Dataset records
◇ ◇ ◇

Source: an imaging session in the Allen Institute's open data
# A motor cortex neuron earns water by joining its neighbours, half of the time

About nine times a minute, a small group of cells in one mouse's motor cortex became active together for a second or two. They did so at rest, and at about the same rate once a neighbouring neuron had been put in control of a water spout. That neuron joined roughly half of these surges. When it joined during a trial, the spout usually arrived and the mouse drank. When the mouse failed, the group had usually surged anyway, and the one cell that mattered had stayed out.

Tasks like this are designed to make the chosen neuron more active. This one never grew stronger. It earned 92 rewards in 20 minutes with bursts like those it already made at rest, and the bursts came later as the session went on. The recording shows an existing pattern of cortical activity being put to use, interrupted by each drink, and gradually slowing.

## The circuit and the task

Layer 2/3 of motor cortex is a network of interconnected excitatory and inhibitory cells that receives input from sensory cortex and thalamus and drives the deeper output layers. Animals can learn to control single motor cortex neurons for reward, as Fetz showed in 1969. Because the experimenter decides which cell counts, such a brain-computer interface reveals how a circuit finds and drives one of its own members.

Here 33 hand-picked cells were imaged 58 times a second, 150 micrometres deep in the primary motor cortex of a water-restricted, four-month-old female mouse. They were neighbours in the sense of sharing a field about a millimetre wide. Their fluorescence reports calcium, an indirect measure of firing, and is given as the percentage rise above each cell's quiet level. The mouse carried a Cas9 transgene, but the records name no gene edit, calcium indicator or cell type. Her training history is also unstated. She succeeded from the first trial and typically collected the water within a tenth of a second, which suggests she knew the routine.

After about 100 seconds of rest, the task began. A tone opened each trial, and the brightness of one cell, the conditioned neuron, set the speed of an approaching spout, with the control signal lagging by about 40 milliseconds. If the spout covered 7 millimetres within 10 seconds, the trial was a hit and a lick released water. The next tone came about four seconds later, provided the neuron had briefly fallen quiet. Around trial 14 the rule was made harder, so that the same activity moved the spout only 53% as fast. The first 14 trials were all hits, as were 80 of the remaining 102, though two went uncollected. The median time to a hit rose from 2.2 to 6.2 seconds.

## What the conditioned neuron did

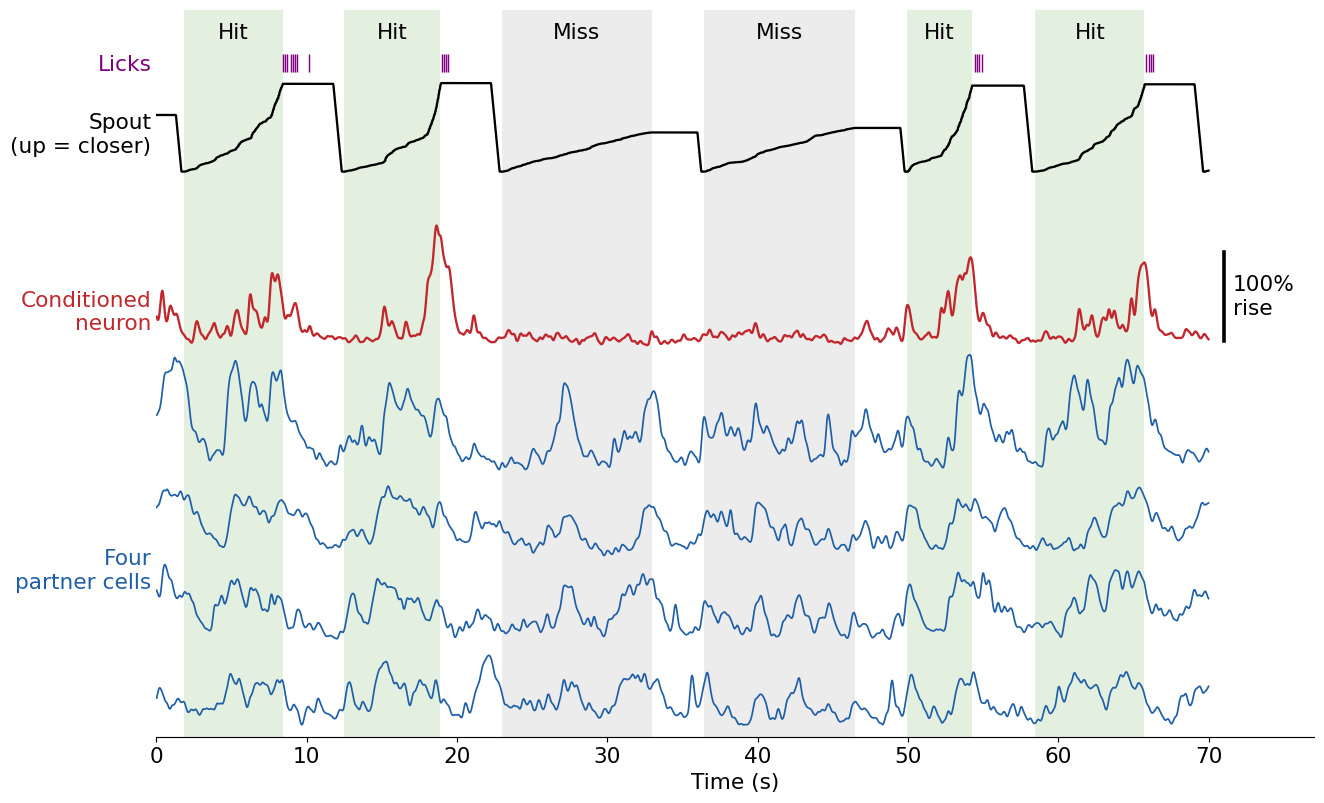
**The neuron won with single long bursts that never grew.** The six trials above show the pattern. The spout creeps forward while the conditioned neuron (red) is quiet, then rushes in when it bursts. Counting every episode that exceeded a 60% rise, the neuron made 102 bursts, five a minute. A typical burst lasted 1.9 seconds and doubled the cell's brightness. Under the harder rule, bursts supplied about two thirds of the drive on a successful trial. The remainder came from small fluctuations and measurement noise, which advanced the spout about 0.4 millimetres a second. That was not enough on its own: missed trials typically ended 3.9 millimetres along.

The median burst peaked at 106% in the first half of the session and 105% in the second. Average activity was 17% in the task and 16% at rest. The resting period held six bursts, of similar size, which is too few to say whether the task made them more frequent. Had the resting activity been driving the spout under the harder rule, it would have succeeded about 66% of the time, against the 78% actually achieved. This is a rough comparison, but it suggests that much of the success needed no new learning.

That differs from the average result in a closely related task, where conditioned neurons roughly doubled their activity within 40 trials, although sessions varied widely (Daie and colleagues, 2026, preprint). One possible reason is that this cell was already good enough. With most trials rewarded, there may have been little pressure to change.

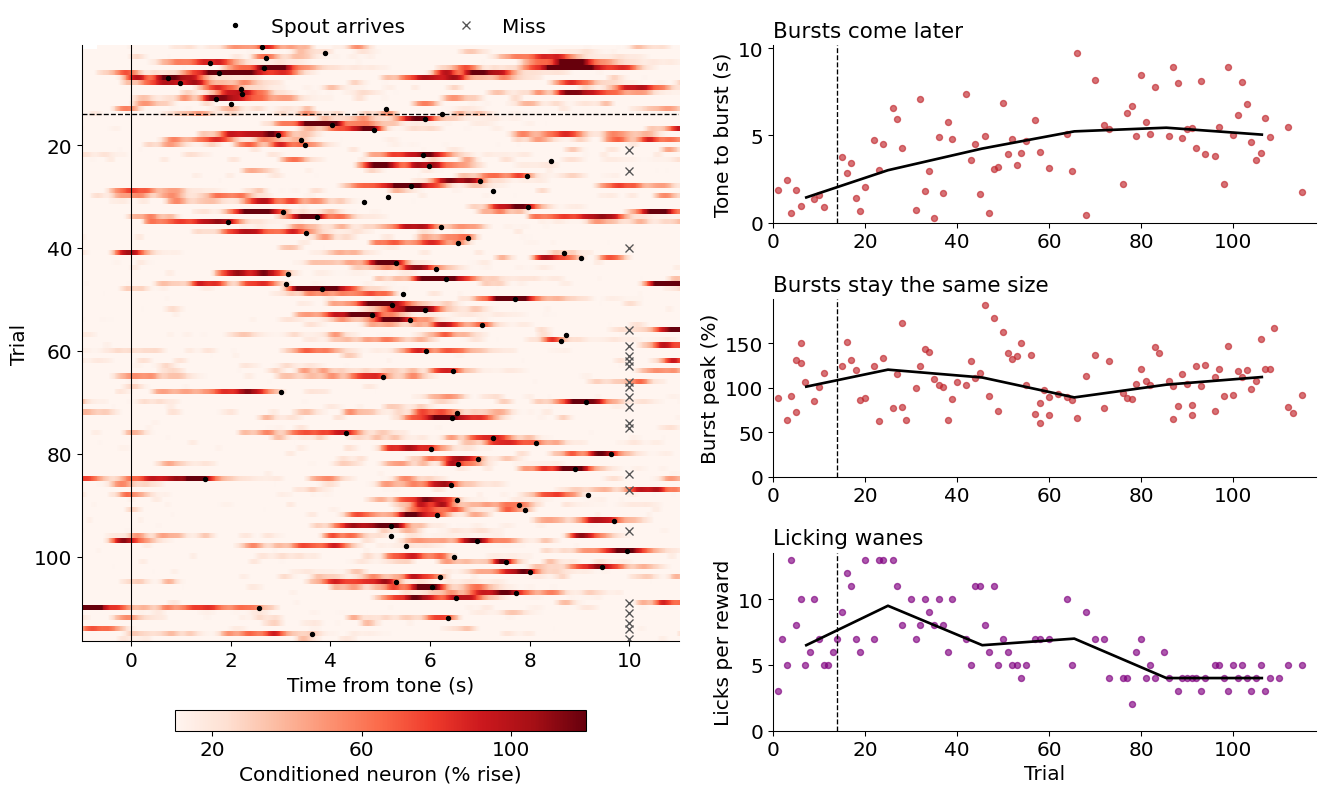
**The bursts drifted later.** Each row on the left is one trial, and the dashed lines mark the change of rule. The tone itself barely moved the neuron, which changed by about 1% on average. Its burst began a median of 3.8 seconds after the tone in trials 15 to 55, and 5.4 seconds after it in trials 76 to 116. The rule was the same throughout those trials, and the trend is unlikely to be chance (rank correlation with trial number 0.38, p = 0.0005). A slight dimming of the cell slowed the spout's creep and left more time for late bursts, but early bursts really did become rare: one began within 3.5 seconds on 41% of the earlier trials and 7% of the later ones. The still shorter delays of the opening trials are partly a product of the easy rule, which ended trials before a late burst could occur.

Licking waned over the same period, from about eight licks per reward to four. Falling thirst is therefore a plausible cause of the delay: the circuit could still make a full burst, but took longer to start one. The evidence is only a shared trend, however. Once that trend is set aside, the licks on one trial did not predict the delay on the next. Fatigue, or learning that waiting lets the spout creep closer for free, could also contribute.

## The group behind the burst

◇ ◇ ◇

What are the lines, exactly as written above, from the line with "Tasks like this" to the line with "Here 33 hand-picked", both included? Output only those.

Tasks like this are designed to make the chosen neuron more active. This one never grew stronger. It earned 92 rewards in 20 minutes with bursts like those it already made at rest, and the bursts came later as the session went on. The recording shows an existing pattern of cortical activity being put to use, interrupted by each drink, and gradually slowing.

## The circuit and the task

Layer 2/3 of motor cortex is a network of interconnected excitatory and inhibitory cells that receives input from sensory cortex and thalamus and drives the deeper output layers. Animals can learn to control single motor cortex neurons for reward, as Fetz showed in 1969. Because the experimenter decides which cell counts, such a brain-computer interface reveals how a circuit finds and drives one of its own members.

Here 33 hand-picked cells were imaged 58 times a second, 150 micrometres deep in the primary motor cortex of a water-restricted, four-month-old female mouse. They were neighbours in the sense of sharing a field about a millimetre wide. Their fluorescence reports calcium, an indirect measure of firing, and is given as the percentage rise above each cell's quiet level. The mouse carried a Cas9 transgene, but the records name no gene edit, calcium indicator or cell type. Her training history is also unstated. She succeeded from the first trial and typically collected the water within a tenth of a second, which suggests she knew the routine.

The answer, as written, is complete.